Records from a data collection
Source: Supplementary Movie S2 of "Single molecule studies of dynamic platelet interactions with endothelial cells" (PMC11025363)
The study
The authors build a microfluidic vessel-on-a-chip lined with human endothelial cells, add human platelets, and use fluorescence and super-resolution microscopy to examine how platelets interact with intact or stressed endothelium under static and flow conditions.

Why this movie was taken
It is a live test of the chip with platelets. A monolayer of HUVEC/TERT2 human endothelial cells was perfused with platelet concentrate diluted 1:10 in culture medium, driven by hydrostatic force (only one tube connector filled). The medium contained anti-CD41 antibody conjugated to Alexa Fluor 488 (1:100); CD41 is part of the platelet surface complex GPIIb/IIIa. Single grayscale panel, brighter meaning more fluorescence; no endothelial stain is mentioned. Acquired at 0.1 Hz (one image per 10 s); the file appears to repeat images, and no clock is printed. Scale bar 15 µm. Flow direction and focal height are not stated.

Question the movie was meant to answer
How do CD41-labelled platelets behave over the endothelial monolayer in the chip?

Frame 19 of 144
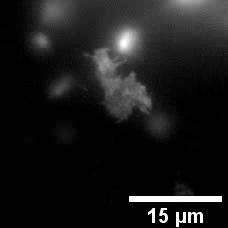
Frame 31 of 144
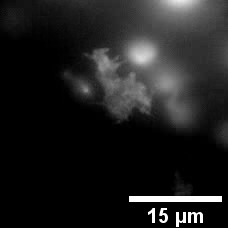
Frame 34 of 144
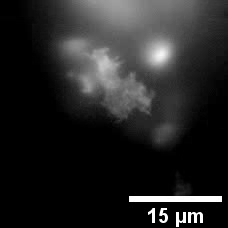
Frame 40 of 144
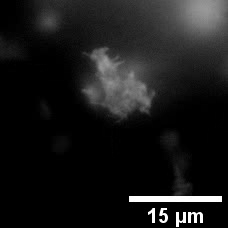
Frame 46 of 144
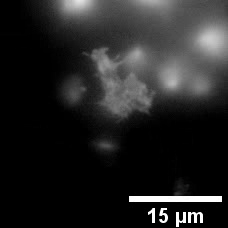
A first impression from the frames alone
The tethered platelet goes from wide swings to close confinement over its anchor without flattening. Seen in frames: early on (19–46) the body ranges several µm around the anchor and is often faint or blurred. From about 101 to 136 it stays within about 1 µm, almost over the original anchor spot, and is compact and often brighter than the patch. Brightening relative to the patch is the reverse of what equal bleaching would give, so it has probably come nearer the focal plane. Inference: the tether shortens or a second contact forms, pulling the body onto the surface, a possible step between tethering and spreading. Weaker flow late in the run could also reduce the swing.

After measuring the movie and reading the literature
Swinging tethered platelet settles near its anchor
In one movie, one platelet-sized body that had ranged up to 4 µm from a bright anchor spot on a blood-vessel cell layer ended up almost still within 1 µm of that spot for about two minutes, staying compact rather than flattening; why it settled is not known.

The cause is untested, and the one available test of a second foothold failed: signal at the proposed contact point beat its mirror point in 1 of 6 images at frames 85-100 and 8 of 12 later. What follows concerns one body in one movie.

What is seen is a change in mobility. The movie has 48 distinct images 10 s apart, with a laterally stable patch. At frames 13-25 the body lies about 4 µm from a bright anchor spot. It is over the spot at frames 31-40, swings out to 1.4-2.4 µm, holds 1.4-1.6 µm at frames 85-100, and then stays within 1 µm in 12 of 12 images at frames 103-136. Steps above half a micrometre occur in 9 of 11 early intervals, 0 of 6 at frames 85-100 and 1 of 12 late. Removing crowded images or using intensity centroids leaves this unchanged. The body ends compact, 2.0 x 2.75 µm, and brighter relative to the patch (0.7-1.1 rising to 1.3-1.6), although it was also bright at frames 37 and 76.

So late confinement without flattening stands, but not a simple passage from far to near: the early approach was reversed, and mean distance at frames 19-46 does not differ from late (p=0.25). The anchor spot is also near background in 6 of 6 images at frames 52-67, even when the patch is sharp, and returns 0.4 µm away. Exchange of platelets is therefore a serious rival.

I favour, weakly (38%), firmer holding of the same platelet close to its anchor. A point on the body and a neighbouring patch filament are suggestive by eye only. Tether shortening cannot be measured, since the tether is rarely visible and height is unknown. Flow was not measured; late image similarity reflects static structure, and steady flow in Movie S1 is another run. The patch loses fine texture, so brightening does not prove descent, although focus cannot reduce sideways movement.

The paper cites this movie for binding and aggregation only. All four main figures and Supplementary Figures S1, S2 and S5 show no such event. The nearest opened paper describes CD41-rich tethers anchored to endothelium under flow, but there the body leaves; tethers aiding firm adhesion are known. What is left is a single time trace of a body settling near its anchor. Contact imaging with recorded flow, on more platelets, would decide.

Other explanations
1. Exchange of platelets during f52-67 or at the crowded f70/f85, about 23%. For: anchor lost in 6 of 6 images while the patch is sharp (f58), returns 0.4 µm away. Against: a body was fitted in every one of the 44 images from f13 on, with similar amplitude (51-76) and steps of at most 1.5 µm in f46-70.
2. Weaker or changed flow, about 15%. For: hydrostatic drive; flow in S2 not measured. Late background similarity rises (0.37 against 0.1), but equally at lags 1-8, so it reads as static structure. Against: passing bodies still change late; Movie S1, same drive, shows steady 6-7 px/frame for 401 frames, though that is another run.
3. Active tether shortening alone, about 12%. For: distance falls overall (Spearman -0.56). Against: not monotonic; no contracting tether seen.
4. Focal shift as the main cause of the brighter, sharper look, about 6%. For: patch fine/coarse texture falls 0.59 to about 0.50 and edges match about 1.5 px of blur. Against: the patch also changed shape (residual only 0.125 to 0.108), and focus cannot cut lateral movement. It does mean brightening does not prove descent.
5. Other, about 6%, including continued antibody staining as a cause of brightening.

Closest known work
Nearest: PMC13385270 (opened by passages): αIIb (CD41)-rich platelet tethers anchored to endothelium under flow. Same: CD41-bright anchoring extension on endothelium. Differs: the body detaches and leaves the tether; here the body stays and settles.
PMC6763557 (review, opened by passages): membrane tethers prolong adhesion and facilitate αIIbβ3 bonding. Same: tether then firmer adhesion. Differs: VWF surfaces, higher shear; no single-body confinement trace in the passages read.
PMC5668372 (opened by passages): filopodial retraction pulls fibrin (about 0.003 µm/s). Differs: clot, no endothelium or flow.
PMC7281675 (opened by passages): transient filopodia before spreading on collagen IV or fibrinogen. Differs: purified ligands.
Left as new: only one time trace of a body on endothelium at low flow becoming confined near its anchor without spreading.

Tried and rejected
- Second contact at the lower-right point: band-pass signal against mirror point, not supported; claim lowered.
- Smooth approach from wide swing to closeness: rejected, f31-40 already close.
- Slower flow from image similarity: not shown, equal at all lags.
- Lateral drift: rejected. Crowded images or fitting method: excluded or changed, result holds.
- Bleaching: patch loss of 15% is too small to explain the ratio rise.
- Patch region in a check misplaced; redone in a check. First script failed.
- Movie S1 cross-correlation gives about 0.5 µm/s, not the stated 5.8; only its steadiness is used.
- Levene p values (4e-5, 5e-4) treat correlated images as independent and are optimistic.

**PROBLEM STATEMENT**
Word for word, give the data above again, without any images.

**ANSWER SPACE**
Source: Supplementary Movie S2 of "Single molecule studies of dynamic platelet interactions with endothelial cells" (PMC11025363)
The study
The authors build a microfluidic vessel-on-a-chip lined with human endothelial cells, add human platelets, and use fluorescence and super-resolution microscopy to examine how platelets interact with intact or stressed endothelium under static and flow conditions.

Why this movie was taken
It is a live test of the chip with platelets. A monolayer of HUVEC/TERT2 human endothelial cells was perfused with platelet concentrate diluted 1:10 in culture medium, driven by hydrostatic force (only one tube connector filled). The medium contained anti-CD41 antibody conjugated to Alexa Fluor 488 (1:100); CD41 is part of the platelet surface complex GPIIb/IIIa. Single grayscale panel, brighter meaning more fluorescence; no endothelial stain is mentioned. Acquired at 0.1 Hz (one image per 10 s); the file appears to repeat images, and no clock is printed. Scale bar 15 µm. Flow direction and focal height are not stated.

Question the movie was meant to answer
How do CD41-labelled platelets behave over the endothelial monolayer in the chip?

Frame 19 of 144
Frame 31 of 144
Frame 34 of 144
Frame 40 of 144
Frame 46 of 144
A first impression from the frames alone
The tethered platelet goes from wide swings to close confinement over its anchor without flattening. Seen in frames: early on (19–46) the body ranges several µm around the anchor and is often faint or blurred. From about 101 to 136 it stays within about 1 µm, almost over the original anchor spot, and is compact and often brighter than the patch. Brightening relative to the patch is the reverse of what equal bleaching would give, so it has probably come nearer the focal plane. Inference: the tether shortens or a second contact forms, pulling the body onto the surface, a possible step between tethering and spreading. Weaker flow late in the run could also reduce the swing.

After measuring the movie and reading the literature
Swinging tethered platelet settles near its anchor
In one movie, one platelet-sized body that had ranged up to 4 µm from a bright anchor spot on a blood-vessel cell layer ended up almost still within 1 µm of that spot for about two minutes, staying compact rather than flattening; why it settled is not known.

The cause is untested, and the one available test of a second foothold failed: signal at the proposed contact point beat its mirror point in 1 of 6 images at frames 85-100 and 8 of 12 later. What follows concerns one body in one movie.

What is seen is a change in mobility. The movie has 48 distinct images 10 s apart, with a laterally stable patch. At frames 13-25 the body lies about 4 µm from a bright anchor spot. It is over the spot at frames 31-40, swings out to 1.4-2.4 µm, holds 1.4-1.6 µm at frames 85-100, and then stays within 1 µm in 12 of 12 images at frames 103-136. Steps above half a micrometre occur in 9 of 11 early intervals, 0 of 6 at frames 85-100 and 1 of 12 late. Removing crowded images or using intensity centroids leaves this unchanged. The body ends compact, 2.0 x 2.75 µm, and brighter relative to the patch (0.7-1.1 rising to 1.3-1.6), although it was also bright at frames 37 and 76.

So late confinement without flattening stands, but not a simple passage from far to near: the early approach was reversed, and mean distance at frames 19-46 does not differ from late (p=0.25). The anchor spot is also near background in 6 of 6 images at frames 52-67, even when the patch is sharp, and returns 0.4 µm away. Exchange of platelets is therefore a serious rival.

I favour, weakly (38%), firmer holding of the same platelet close to its anchor. A point on the body and a neighbouring patch filament are suggestive by eye only. Tether shortening cannot be measured, since the tether is rarely visible and height is unknown. Flow was not measured; late image similarity reflects static structure, and steady flow in Movie S1 is another run. The patch loses fine texture, so brightening does not prove descent, although focus cannot reduce sideways movement.

The paper cites this movie for binding and aggregation only. All four main figures and Supplementary Figures S1, S2 and S5 show no such event. The nearest opened paper describes CD41-rich tethers anchored to endothelium under flow, but there the body leaves; tethers aiding firm adhesion are known. What is left is a single time trace of a body settling near its anchor. Contact imaging with recorded flow, on more platelets, would decide.

Other explanations
1. Exchange of platelets during f52-67 or at the crowded f70/f85, about 23%. For: anchor lost in 6 of 6 images while the patch is sharp (f58), returns 0.4 µm away. Against: a body was fitted in every one of the 44 images from f13 on, with similar amplitude (51-76) and steps of at most 1.5 µm in f46-70.
2. Weaker or changed flow, about 15%. For: hydrostatic drive; flow in S2 not measured. Late background similarity rises (0.37 against 0.1), but equally at lags 1-8, so it reads as static structure. Against: passing bodies still change late; Movie S1, same drive, shows steady 6-7 px/frame for 401 frames, though that is another run.
3. Active tether shortening alone, about 12%. For: distance falls overall (Spearman -0.56). Against: not monotonic; no contracting tether seen.
4. Focal shift as the main cause of the brighter, sharper look, about 6%. For: patch fine/coarse texture falls 0.59 to about 0.50 and edges match about 1.5 px of blur. Against: the patch also changed shape (residual only 0.125 to 0.108), and focus cannot cut lateral movement. It does mean brightening does not prove descent.
5. Other, about 6%, including continued antibody staining as a cause of brightening.

Closest known work
Nearest: PMC13385270 (opened by passages): αIIb (CD41)-rich platelet tethers anchored to endothelium under flow. Same: CD41-bright anchoring extension on endothelium. Differs: the body detaches and leaves the tether; here the body stays and settles.
PMC6763557 (review, opened by passages): membrane tethers prolong adhesion and facilitate αIIbβ3 bonding. Same: tether then firmer adhesion. Differs: VWF surfaces, higher shear; no single-body confinement trace in the passages read.
PMC5668372 (opened by passages): filopodial retraction pulls fibrin (about 0.003 µm/s). Differs: clot, no endothelium or flow.
PMC7281675 (opened by passages): transient filopodia before spreading on collagen IV or fibrinogen. Differs: purified ligands.
Left as new: only one time trace of a body on endothelium at low flow becoming confined near its anchor without spreading.

Tried and rejected
- Second contact at the lower-right point: band-pass signal against mirror point, not supported; claim lowered.
- Smooth approach from wide swing to closeness: rejected, f31-40 already close.
- Slower flow from image similarity: not shown, equal at all lags.
- Lateral drift: rejected. Crowded images or fitting method: excluded or changed, result holds.
- Bleaching: patch loss of 15% is too small to explain the ratio rise.
- Patch region in a check misplaced; redone in a check. First script failed.
- Movie S1 cross-correlation gives about 0.5 µm/s, not the stated 5.8; only its steadiness is used.
- Levene p values (4e-5, 5e-4) treat correlated images as independent and are optimistic.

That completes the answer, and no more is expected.